Katherine could only murmur, ‘Manya, Aunt Manya …’
The old woman had talked, then, brokenly, often difficult to hear, about Thomas Forrester, about her life in the theatre. ‘Jealousy—it is the ugliest of all human emotions. God has kept me from it. And Tom. And then, I have been practical. I never had on the stage with me any young woman who could replace me, overshadow me. I have seen what that can do to a star. Once a young actress tried to … and I fired her. To try to get to the top by leaving bloody bodies under your feet is not … and I never …’
‘Of course you never,’ Katherine reassured.
‘You will be hated—’ Manya’s thin fingers clutched at her. ‘You will be hated for what you are and who you are and I cannot protect you.’
‘But you have, over and over again.’ Katherine stroked the thin hand.
‘You are not jealous, thank God you are not, but you will suffer from the jealousy of other …’

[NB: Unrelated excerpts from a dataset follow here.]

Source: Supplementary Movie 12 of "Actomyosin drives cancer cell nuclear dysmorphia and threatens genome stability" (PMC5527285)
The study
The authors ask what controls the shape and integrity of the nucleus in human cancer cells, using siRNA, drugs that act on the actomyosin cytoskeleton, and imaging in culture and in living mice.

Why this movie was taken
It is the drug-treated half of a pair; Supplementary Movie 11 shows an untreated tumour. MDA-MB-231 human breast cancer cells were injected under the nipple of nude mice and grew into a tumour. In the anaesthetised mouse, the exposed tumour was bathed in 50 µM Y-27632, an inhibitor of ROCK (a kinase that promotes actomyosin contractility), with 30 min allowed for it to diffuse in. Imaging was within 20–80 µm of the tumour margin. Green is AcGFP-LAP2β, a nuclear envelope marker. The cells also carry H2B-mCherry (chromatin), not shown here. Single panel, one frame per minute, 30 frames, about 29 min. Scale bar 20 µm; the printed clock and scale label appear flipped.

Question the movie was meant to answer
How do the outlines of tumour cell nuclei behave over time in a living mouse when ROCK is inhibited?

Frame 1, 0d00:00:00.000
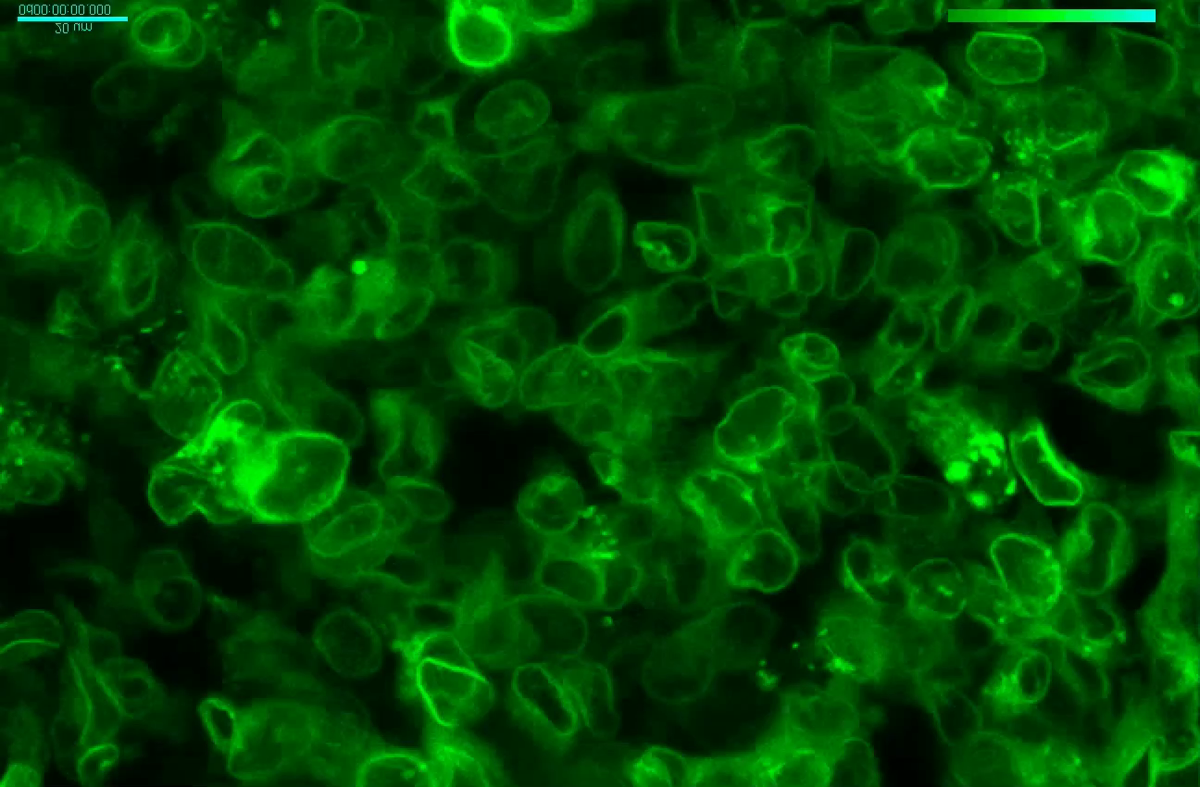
The system is a living breast tumour in which closely packed MDA-MB-231 cells share space with unlabelled material, probably host cells, matrix or vessels in the dark gaps. LAP2β sits in the inner nuclear membrane and binds lamins and chromatin, so its thin rim traces each nucleus's outline. That outline reflects a balance: lamina and chromatin resist deformation, while the cell's actomyosin, crowding neighbours and matrix push and pull on it. ROCK normally raises myosin II activity, largely by keeping its light chain phosphorylated. Y-27632 should therefore lower contractile force, and the movie asks how much nuclear outlines still change without it.

The drug has already had 30 minutes to diffuse in, so this is a treated state, not a baseline. Most envelopes look continuous, and many are smooth ovals, yet shapes vary: a bean-shaped nucleus borders a dark gap, and several others are indented or crossed by a line, probably a fold or an overlapping nucleus. Such shapes could be held by crowding or a weak lamina rather than current contraction. Rim brightness differs widely, probably through reporter expression and focus. Cells filled with bright clumps may be dying, or may be phagocytes holding debris. One frame cannot show whether any outline is fluctuating.

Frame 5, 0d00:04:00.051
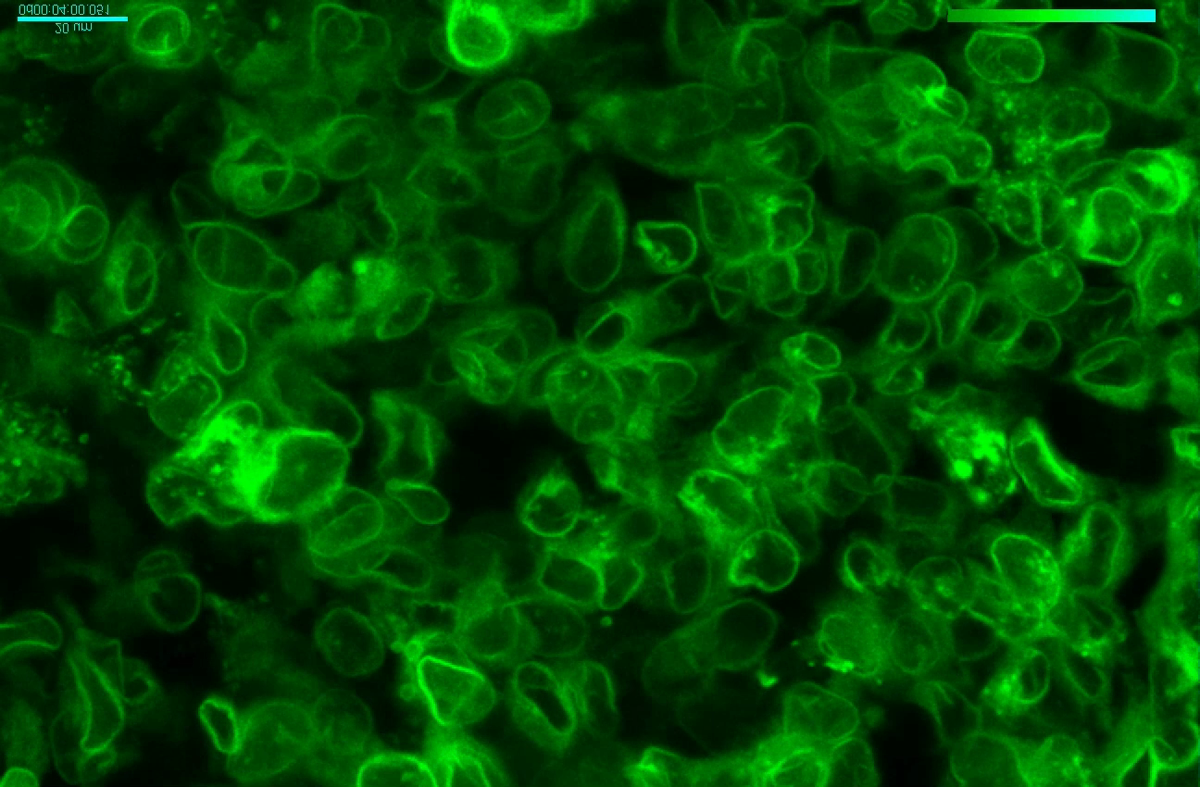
Most nuclei largely keep their shape over these four minutes, as expected if little active force is pushing on them, though such a short window cannot show that ROCK inhibition is the reason. The bean-shaped nucleus beside the dark gap stays bent, and its creased neighbour across the gap keeps its internal line. Bends that last like this, with contractility presumably lowered, are probably held by crowding, matrix or a set lamina rather than by moment-to-moment actomyosin pulling.

The most striking change is a nucleus in the dense cluster that goes from a scalloped oval through a flattened edge at one minute to a deep kidney shape by two minutes. The inner edge of the notch then sharpens by three and stays. Its near neighbours change far less, so real buckling of this one nucleus is possible. A section moving through an existing indentation would look the same, and a single plane cannot decide. Rims also sharpen across the whole field over the first three minutes, but the opening frames are coarsely encoded, so that sharpening is weak evidence for either tissue movement or envelope change.

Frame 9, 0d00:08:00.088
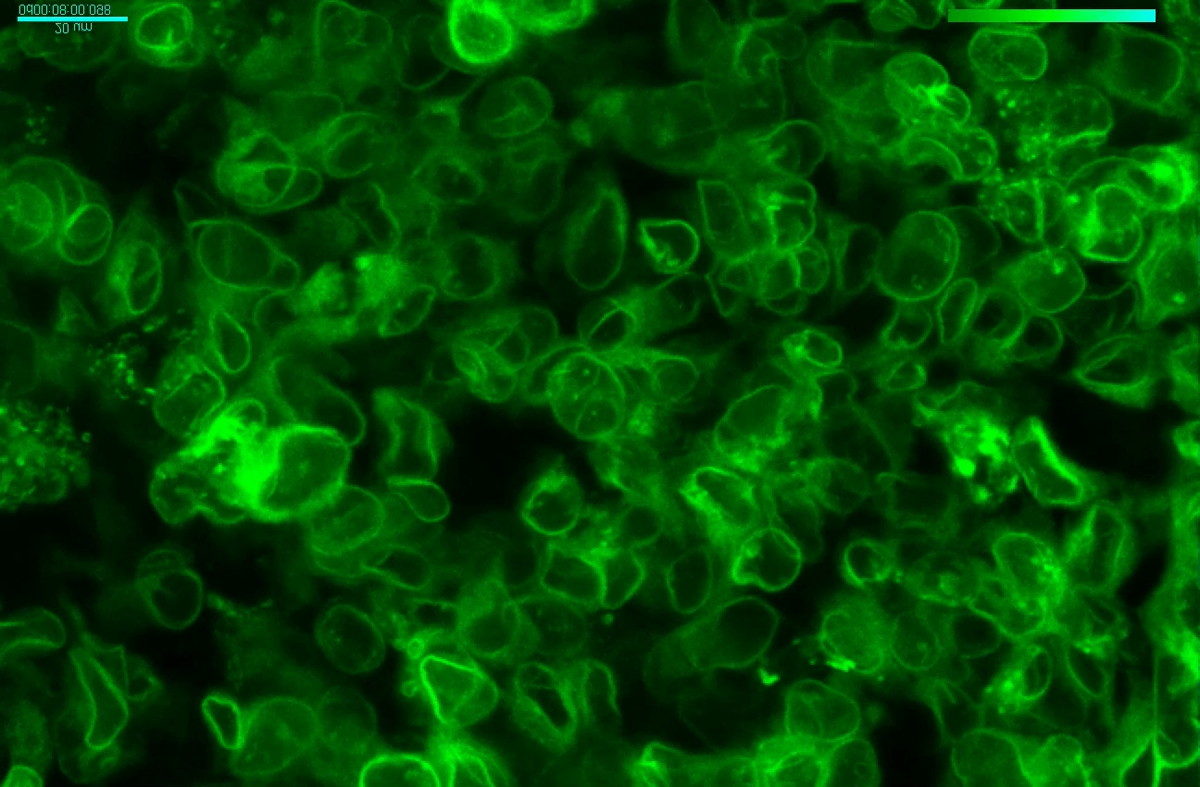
Most nuclei hold their outlines for a further four minutes, including the bean-shaped nucleus and its creased neighbour beside the dark gap. With ROCK inhibited, this persistence suggests that their bends are standing shapes, set by crowding, matrix or the lamina, rather than rapid cycles of push and recoil. Small fluctuations could still pass unseen at one frame per minute.

The kidney-shaped nucleus in the dense cluster keeps a curved inner edge, but one lobe gradually loses its sharp rim and the notch looks shallower. Partial relaxation is possible. Over the same minutes, though, a large nucleus in the central group gains a more complete rounded rim while other rims dim, so slow drift through depth is the likelier cause, and it strengthens the earlier reading of this indentation. No envelope visibly ruptures, and the clump-filled cell beside the bean-shaped nucleus stays in place, with no clear sign of active debris clearance.

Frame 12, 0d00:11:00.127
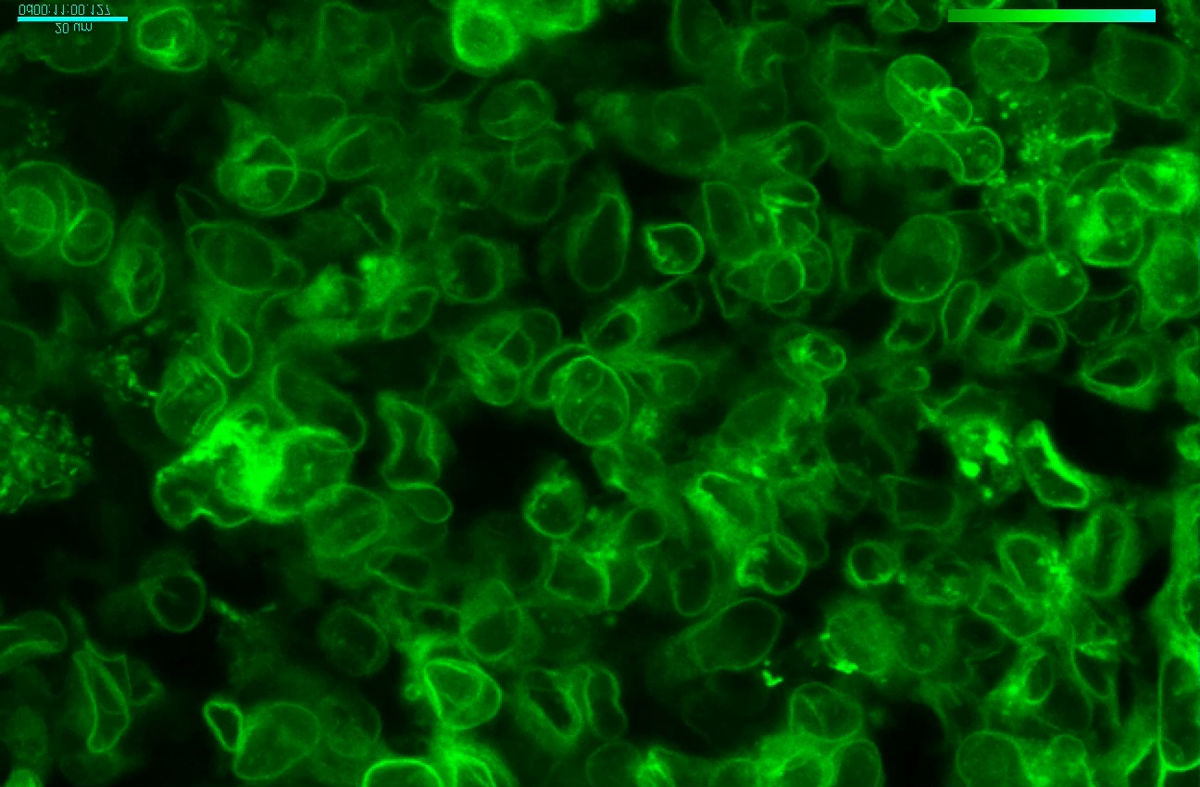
Most nuclei are probably holding their three-dimensional shape while the tumour shifts beneath the imaging plane. From eight to nine minutes the outlines barely change. Within the next minute, many unrelated envelopes change together, in the largest shared change since the opening minute, and the new view largely persists to eleven minutes. A notched nucleus right of the central group loses its crisp rim, a crescent-shaped nucleus hugging the already rounded central one becomes distinct, a triangular nucleus near the lower edge continues to round, and the slit in the creased nucleus looks more open. Independent pushing by each cell's actomyosin would not be expected to synchronise like this, so a depth shift, perhaps from the animal's movement, fits better. It comes on top of the slow drift.

The bean-shaped nucleus stays bent, but its gap-facing wall looks slightly more indented by eleven minutes, either a new section or a small real deepening. In the dense cluster, the former kidney shape now shows mainly one rounded lobe. The clump-filled cell shows fewer clumps, which the same shift could explain without debris clearance. Before and after the step, outlines stay quieter, consistent with low contractile force under ROCK inhibition, which this movie alone cannot prove.

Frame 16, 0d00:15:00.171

Katherine began to smooth the thin, white hair, softly stroking it back from the old woman’s feverish brow.
‘I do not want you to suffer from the green bile of jealousy …’ Manya’s voice was so low that Katherine had to bend over to hear. ‘I would protect you. But we cannot protect those we love. All I can do is warn you. You have been hurt from sick jealousy; and you will be hurt again, and the worst will be when you are old …’
Katherine turned from her stepmother to the present, t
o the tub which was relaxing her tired muscles. She drew some more hot water, and leaned back again. Manya had frequently talked of her paranormal gifts (another reminder of Yolande?), but there had been no evidence of them until that night of her death. As for jealousy—yes, there had been plenty. And it had been bad. And Manya had still been alive for the worst of it; what more could come, now?
There was the rainy night when a younger artist had followed her out the stage door after a performance and pushed her, so that she fell (accidentally) on the slippery iron steps, hit her head on the cement, and lost consciousness. When she awoke, two days later, in the high white bed of a hospital in a strange city, Justin was sitting by her, had been sitting by her until she came out of the shock of severe concussion, his face haggard, his unshaven jowls bristly. How tender he had been, how gentle—until she was out of danger, at which point he became furious with her for having been hurt, for having put him through so much anxiety.
‘It is typical of men,’ Manya had said, after flying to Paris to meet them. ‘They are always furious with us if we sneeze. Pay no attention to him.’
Far worse had been something which happened less than a year after Michou’s death. Manya had been with them, on a brief visit after the close of a play, and before starting rehearsals for a new one. It had been in December, a few weeks before Christmas. Presents from family and close friends were saved, to put under the tree; they were trying to keep Christmas happy for Julie’s sake; Wolfi would come for Epiphany and the gifts of the Magi, but there had always been a tree for the children, and surely Julie deserved presents and music and laughter.
Gifts from anonymous admirers Katherine had learned to open ahead of time, after receiving an emerald necklace which she had had a hard time returning to the donor. Nanette brought the mail into the bedroom each morning while Katherine and Justin were having breakfast; Manya ate in her room, in bed, not joining them till lunch. Before Christmas, the mail was always heavy. There were several packages which were obviously books, and she opened them, keeping the cards and addresses aside for thank-you notes. There was another parcel, the size of a shoebox, and this she opened. It was, in fact, under the outer wrappings, a shoebox. She took off the lid, pulled aside the tissue paper. And there was a white rat. Dead.